* _Directions_:
Pull every line that includes the word "hemispheres" out of the data below and copy it.

..............................

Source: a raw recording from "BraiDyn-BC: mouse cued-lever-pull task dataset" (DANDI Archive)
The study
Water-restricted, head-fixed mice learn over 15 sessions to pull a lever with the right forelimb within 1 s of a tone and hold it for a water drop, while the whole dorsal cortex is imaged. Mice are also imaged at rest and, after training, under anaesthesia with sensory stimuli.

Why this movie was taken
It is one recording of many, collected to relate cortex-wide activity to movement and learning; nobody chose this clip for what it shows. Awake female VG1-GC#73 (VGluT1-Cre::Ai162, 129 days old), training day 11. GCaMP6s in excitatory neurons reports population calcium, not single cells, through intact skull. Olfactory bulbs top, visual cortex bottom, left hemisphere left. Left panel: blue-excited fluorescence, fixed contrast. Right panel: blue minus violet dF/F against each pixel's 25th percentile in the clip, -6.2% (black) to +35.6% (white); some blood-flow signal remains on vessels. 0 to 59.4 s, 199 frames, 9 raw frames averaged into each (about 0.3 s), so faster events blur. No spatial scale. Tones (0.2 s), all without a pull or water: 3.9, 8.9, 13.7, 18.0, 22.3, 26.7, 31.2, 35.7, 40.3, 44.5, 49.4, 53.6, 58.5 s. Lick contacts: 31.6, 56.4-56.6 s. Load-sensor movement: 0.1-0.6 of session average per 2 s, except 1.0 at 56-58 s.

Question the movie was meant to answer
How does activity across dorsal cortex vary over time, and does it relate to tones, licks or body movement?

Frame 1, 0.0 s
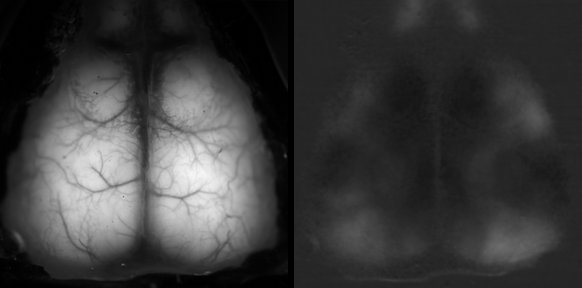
The excitatory neurons of the dorsal cortex carry GCaMP6s, which brightens as calcium enters active cells and their processes, so each patch reports the summed activity of many neurons, mostly in upper layers and their neuropil. Both hemispheres are in view, from the olfactory bulbs through frontal motor and somatosensory areas to retrosplenial and visual cortex. These areas are linked by thalamic input, long-range corticocortical axons and the callosum, so activity commonly appears as mirrored, area-shaped patterns that also follow arousal and movement. This thirsty, trained mouse will hear tones that once prompted a lever pull but will not pull here, which lets sensory, spontaneous and movement-related activity be compared.

Before any tone, the cortex is in a quiet but uneven state. Visual cortex is moderately active on both sides, more on the right, and a lateral frontal patch on the right, probably orofacial sensorimotor cortex, is raised with only a faint left counterpart. The olfactory bulbs are also slightly up, perhaps with sniffing. Medial frontal cortex and the lateral somatosensory fields, probably including barrel cortex, sit near or just below their own low baseline. With no tone or lick yet, this pattern is ongoing activity; one frame cannot show whether it is rising or decaying.

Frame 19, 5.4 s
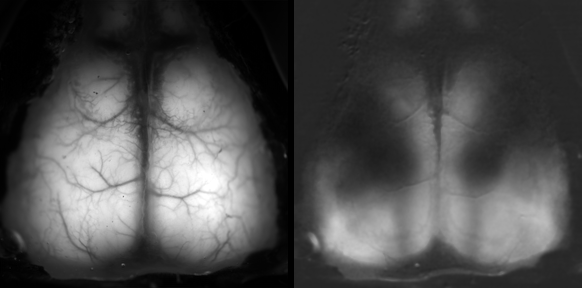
The dorsal cortex moves from quiet, shifting local activity into a large, bilateral medial and posterior state. The opening visual activity falls unevenly, returning as two small paired patches at 1.2 s before visual and central cortex sink below baseline at 2.1-2.4 s. Before the tone, retrosplenial cortex rises on both sides and peaks near 2.7 s, joined by paired lateral patches, probably barrel cortex, then fades by 3.6 s, so symmetric networks also engage spontaneously.

At 4.2 s, about 0.3 s after the tone, nearly the whole cortex rises modestly, most in right visual cortex (about 9%). This could be a brief tone response, but it has faded by 5.1 s. Visual, retrosplenial and medial frontal cortex then jump to strong activity within one 0.3 s step at 5.4 s, while central somatosensory fields, probably limb and trunk, stay low. Direct auditory responses usually begin within tens of milliseconds, so this later state is probably arousal, expectation or internally generated; one tone cannot exclude coincidence. No licking and little load-sensor movement argue against a large body movement, though whisker or face movements were not measured. Vessel outlines show that blood flow or slight brain shift contributes, but cannot easily explain these area-shaped changes.

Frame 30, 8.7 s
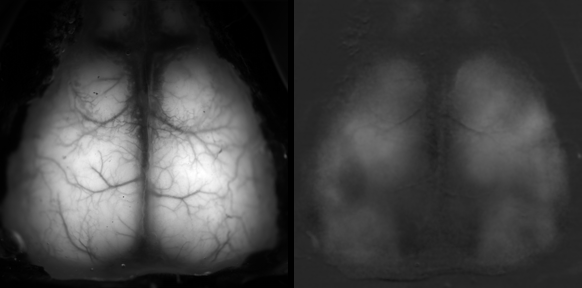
The excitatory network does not hold the 5.4 s state but repeats it. Visual, retrosplenial and medial frontal activity collapses on both sides by 6.0 s, then returns in three further surges at 6.3, 7.2 and 7.8 s, each taking right visual cortex above 30%. Anterolateral frontal cortex joins only from 7.2 s. These surges, 0.6-0.9 s apart, continue to almost 4 s after the tone, without licking or much load-sensor movement. That weakens the case that the first was a tone response and favours recurring spontaneous activity, probably coordinated by callosal, thalamocortical and neuromodulatory inputs. Swings within 0.3 s are also faster than blood flow usually changes.

Central somatosensory fields stay low through the 7.2 s peak, then partly fill in from 7.5 s, while posterior activity peaks once more at 7.8 s and fades from 8.1 s. By 8.7 s the balance has reversed: retrosplenial cortex is low, while central and lateral sensorimotor fields are modestly raised, more extensively on the right. This shift precedes the 8.9 s tone, so that tone will meet a different cortical state; an unmeasured whisker, face or posture change could have contributed.

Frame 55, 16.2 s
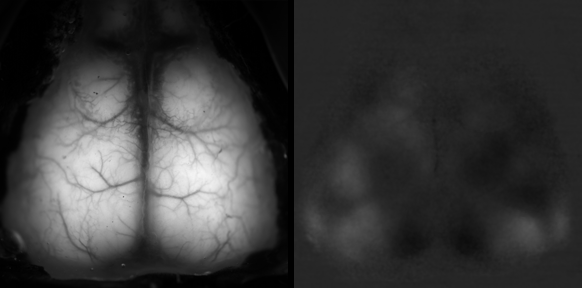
The excitatory network drops into a deep trough, re-engages almost the whole dorsal cortex in steps, passes to visual cortex, then narrows to local activity. Right-dominant frontal and lateral activity outlasts the 8.9 s tone, but by 9.9-10.2 s both hemispheres are low and visual cortex falls furthest below baseline. This could be reduced spiking after the earlier surges or imperfectly corrected blood-flow absorption; tone-evoked suppression is possible but unproven.

Medial frontal and retrosplenial cortex lead a first recovery at 10.5-10.8 s, which fails by 11.4 s. Frontal and right barrel-like cortex rise at 12.0 s with visual cortex still at its floor, and activity is widespread by 12.6 s. Central somatosensory fields now join too, though less strongly, so they are not always excluded from these surges. This state precedes the 13.7 s tone; spontaneous arousal or expectation could have caused it.

At 13.8 s the lateral frontal areas have already disengaged while the medial frontal and retrosplenial areas stay active. Visual cortex climbs on both sides to a peak at 14.1 s, 0.4 s after the tone, which could reflect tone-linked arousal, but it fell after the 8.9 s tone. By 15.0 s mainly paired visual and lateral, probably whisker-related, somatosensory patches persist. They weaken by 16.2 s as medial posterior cortex dips on both sides. The three tones so far share no consistent response, although brief auditory signals could be missed.

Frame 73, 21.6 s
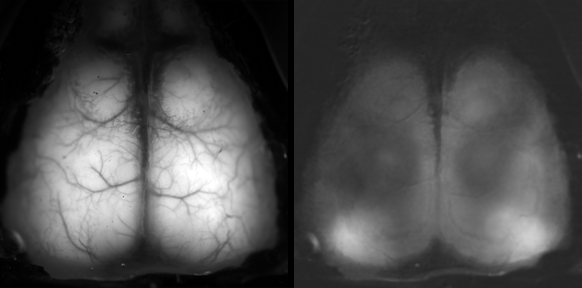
The excitatory network shows that visual cortex can be recruited separately from the midline and frontal network. Around the 18.0 s tone, activity is modest in medial frontal cortex and stronger in right than left lateral somatosensory cortex. By 18.9 s both visual areas are strongly active, with a slight rise in the olfactory bulbs, while retrosplenial cortex stays near baseline. A tone-linked arousal or eye-movement effect is possible, since visual cortex also rose after the 13.7 s tone, but it fell after the 8.9 s tone, so spontaneous activity fits as well.

By 19.8 s the visual activity is gone and the somatosensory fields are low. Frontal and lateral somatosensory areas rise from 20.1 s while visual cortex dips, and at 20.7 s retrosplenial cortex joins them on both sides, partly resembling the pre-tone pattern at 2.7 s and so favouring a recurring internal motif. At 21.6 s retrosplenial activity holds at about 12% as visual cortex becomes dominant over a broad elevation, with central somatosensory cortex relatively spared. Visible vessel edges suggest that blood flow or brain shift adds to this elevation. No licking accompanies the sequence, and the 22.3 s tone has yet to sound.

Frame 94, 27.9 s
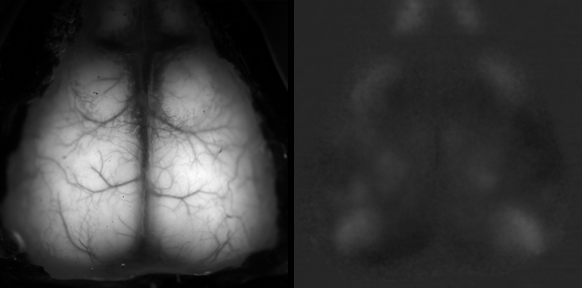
The excitatory network shifts from a visual to a frontal and somatosensory state across the 22.3 s tone, then disengages slowly. Visual cortex peaks at 21.9 s together with right lateral, probably whisker-related, somatosensory cortex, and as it falls the frontal motor and lateral somatosensory areas of both sides climb, to be strongly active at 22.8 s with visual cortex low. Whisker sensory and motor cortices are reciprocally connected, so whisking or arousal could recruit them together. Most of the rise was already under way by 21.9-22.2 s, so the tone can at most have prolonged it; whiskers were not measured.

Frontal areas fall to about half by 23.7 s, partly at the pace of GCaMP6s decay, while left barrel-like cortex holds longest, and medial posterior cortex dips at 24.6 s. By 25.8 s the left somatosensory areas exceed the right, so the hemispheres are not strictly locked. Midline, lateral and visual areas rise again from 26.4 s, crest around the 26.7 s tone and are already easing at 27.0 s, with central somatosensory cortex spared, arguing against a fixed tone response.

By 27.9 s most of cortex is quiet, leaving visual and lateral frontal patches and raised olfactory bulbs. This resembles the opening state and may accompany sniffing or facial movement; no lick is recorded.

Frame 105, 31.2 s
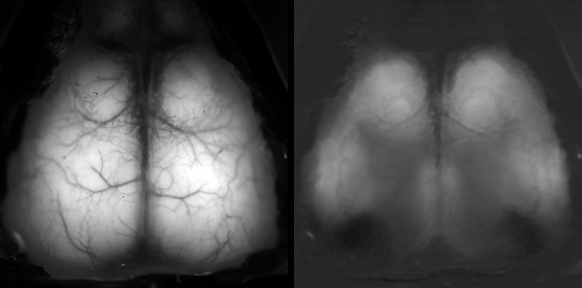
The excitatory network swings from a frontal and barrel-like state through visual cortex and back, the return coming just before a lick. At 28.5 s a right lateral somatosensory patch, probably whisker or face cortex, is active while neighbouring cortex is low, so this hemisphere can engage locally. By 28.8 s it has a mirrored partner, with paired medial frontal patches, while visual cortex is below baseline. Retrosplenial cortex crests at 29.1 s. Visual cortex then becomes active, first slightly more on the right, and peaks on both sides at 29.7 s as frontal and lateral areas dip.

Frontal and lateral somatosensory areas make a small step up at 30.6 s and sag at 30.9 s. At 31.2 s they jump from about 4% to 17-20%, with retrosplenial cortex, while lateral visual cortex stays just below baseline. Only the small first step leads the 31.6 s lick contact by about 1 s. Most of the rise comes about 0.4 s before the lick and coincides with the 31.2 s tone, so tone-prompted arousal, licking preparation, unmeasured face movement and expectation all fit. The lick-free surge at 22.8 s shows that this pattern does not require licking. Visible vessel edges suggest that slight brain shift or blood flow adds some signal.

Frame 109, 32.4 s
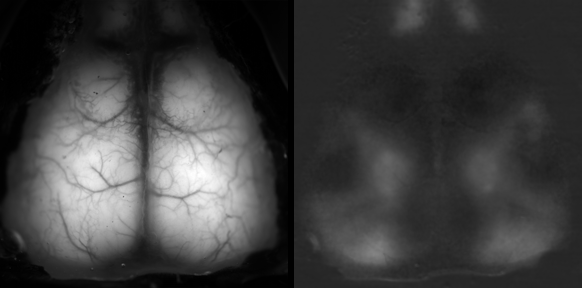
The excitatory network passes from frontal and lateral sensorimotor cortex to central somatosensory and visual cortex around the single 31.6 s lick. Frontal activity is already falling at 31.5 s, as central somatosensory fields, probably limb and trunk, join a broad elevation. These fields stand out on both sides by 31.8 s, more compactly on the left, and remain active at 32.1 s while frontal and retrosplenial areas drop out. They were relatively spared in most earlier surges, so this sequence is not just a repeat of 22.8 s.

A small limb or postural adjustment could produce such feedback: load-sensor movement is only 0.4-0.5 of the session average from 30 to 34 s, but that is up from mostly 0.1-0.3 since 6 s. Tone-linked arousal or spontaneous propagation also fits. Visual cortex recovers from its dip, and the olfactory bulbs rise progressively from 31.5 s, perhaps with sniffing around the lick. By 32.4 s the central patches are fading and frontal cortex is below baseline, through calcium decay and probably reduced firing, with imperfect blood-flow correction possible. One lick cannot establish cause.

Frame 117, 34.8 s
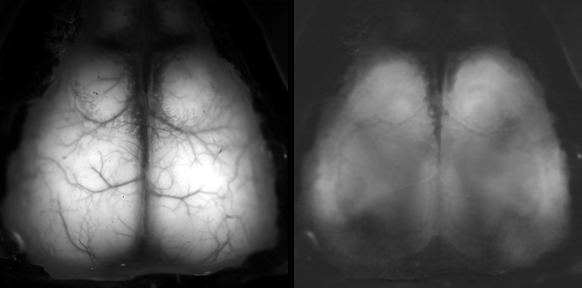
The excitatory network falls into its deepest trough so far, then re-engages almost the whole dorsal cortex within about 1 s. The central somatosensory patches linger at about 8% through 32.7 s with visual cortex. They then decay, and by 33.9 s frontal and especially lateral somatosensory areas lie well below baseline on both sides. Reduced firing and calcium clearance probably dominate, although delayed blood-flow absorption after the earlier surge could deepen the trough. The olfactory bulbs stay raised meanwhile, so this is not a uniform loss of light.

Anterolateral frontal cortex, probably including orofacial motor areas, recovers first on both sides at 34.2 s while visual cortex is still at its floor. At 34.5 s the left frontal and central areas recover broadly, while right lateral somatosensory cortex is still low and a right posterior visual patch is active. By 34.8 s frontal, lateral somatosensory and retrosplenial areas are strongly active on both sides, and the bulbs have dimmed. This state resembles 31.2 s, yet precedes the 35.7 s tone and has no lick, favouring a recurring internal or arousal-linked state. Visible vessel edges suggest some brain shift or blood-flow contribution.

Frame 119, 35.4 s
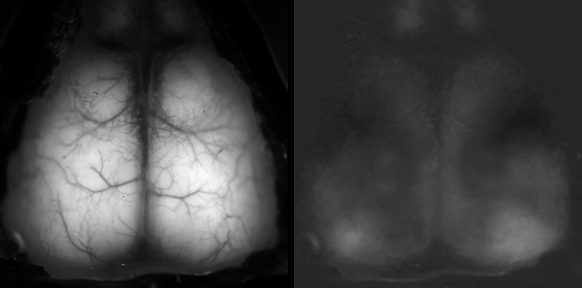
The excitatory network swings from the frontal and lateral somatosensory state back to visual cortex within 0.6 s, before the 35.7 s tone. Frontal activity falls first: by 35.1 s it has sunk into an even elevation, while retrosplenial cortex holds and visual cortex has begun to rise. By 35.4 s most of the cortex is near baseline. Visual patches stand out on both sides, more extensively on the right, while right lateral frontal cortex dips below baseline.

The blue-excited fluorescence dims too, so the fall is not created by the correction. It is fast for GCaMP6s decay, so firing has probably dropped sharply, and fading brain shift or blood-flow signal may add to it.

The olfactory bulbs rise again as frontal cortex disengages, as after 31.2 s but now without a lick, so that coupling does not require licking and may reflect sniffing rhythm. Central somatosensory cortex stays low this time, which fits, but does not prove, a lick- or posture-related origin for its earlier activity.

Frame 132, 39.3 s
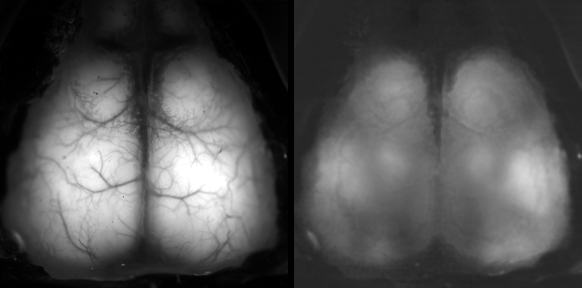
The excitatory network goes from a brief frontal activation into another deep trough, then rebuilds from the midline outward. Anterolateral frontal cortex begins to rise around the 35.7 s tone, and at 36.0 s it is strongly active on both sides over a broad elevation. This region probably includes orofacial motor areas, so a tone-prompted but unexpressed lick plan is possible, though earlier tones lacked this pattern and the same region rose at 34.2 s without a tone.

By 36.6 s only weak right lateral frontal and paired central patches remain, while the olfactory bulbs stay raised. At 37.2 s nearly all cortex is far below baseline except retrosplenial cortex, so midline circuits are not silenced with the rest; delayed blood-flow absorption may deepen the trough.

Retrosplenial and medial frontal areas lead recovery at 38.1 s. Visual cortex, stronger on the right, follows, then lateral, probably whisker-related, somatosensory cortex by 39.3 s, also right-dominant, with paired central patches. These patches now appear without a lick or large load-sensor movement, weakening my link to the 31.6 s lick; small limb or whisker movements remain possible. The surge precedes the 40.3 s tone.

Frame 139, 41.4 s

..............................

* _Finished exercise_:
The excitatory neurons of the dorsal cortex carry GCaMP6s, which brightens as calcium enters active cells and their processes, so each patch reports the summed activity of many neurons, mostly in upper layers and their neuropil. Both hemispheres are in view, from the olfactory bulbs through frontal motor and somatosensory areas to retrosplenial and visual cortex. These areas are linked by thalamic input, long-range corticocortical axons and the callosum, so activity commonly appears as mirrored, area-shaped patterns that also follow arousal and movement. This thirsty, trained mouse will hear tones that once prompted a lever pull but will not pull here, which lets sensory, spontaneous and movement-related activity be compared.
The excitatory network drops into a deep trough, re-engages almost the whole dorsal cortex in steps, passes to visual cortex, then narrows to local activity. Right-dominant frontal and lateral activity outlasts the 8.9 s tone, but by 9.9-10.2 s both hemispheres are low and visual cortex falls furthest below baseline. This could be reduced spiking after the earlier surges or imperfectly corrected blood-flow absorption; tone-evoked suppression is possible but unproven.
Frontal areas fall to about half by 23.7 s, partly at the pace of GCaMP6s decay, while left barrel-like cortex holds longest, and medial posterior cortex dips at 24.6 s. By 25.8 s the left somatosensory areas exceed the right, so the hemispheres are not strictly locked. Midline, lateral and visual areas rise again from 26.4 s, crest around the 26.7 s tone and are already easing at 27.0 s, with central somatosensory cortex spared, arguing against a fixed tone response.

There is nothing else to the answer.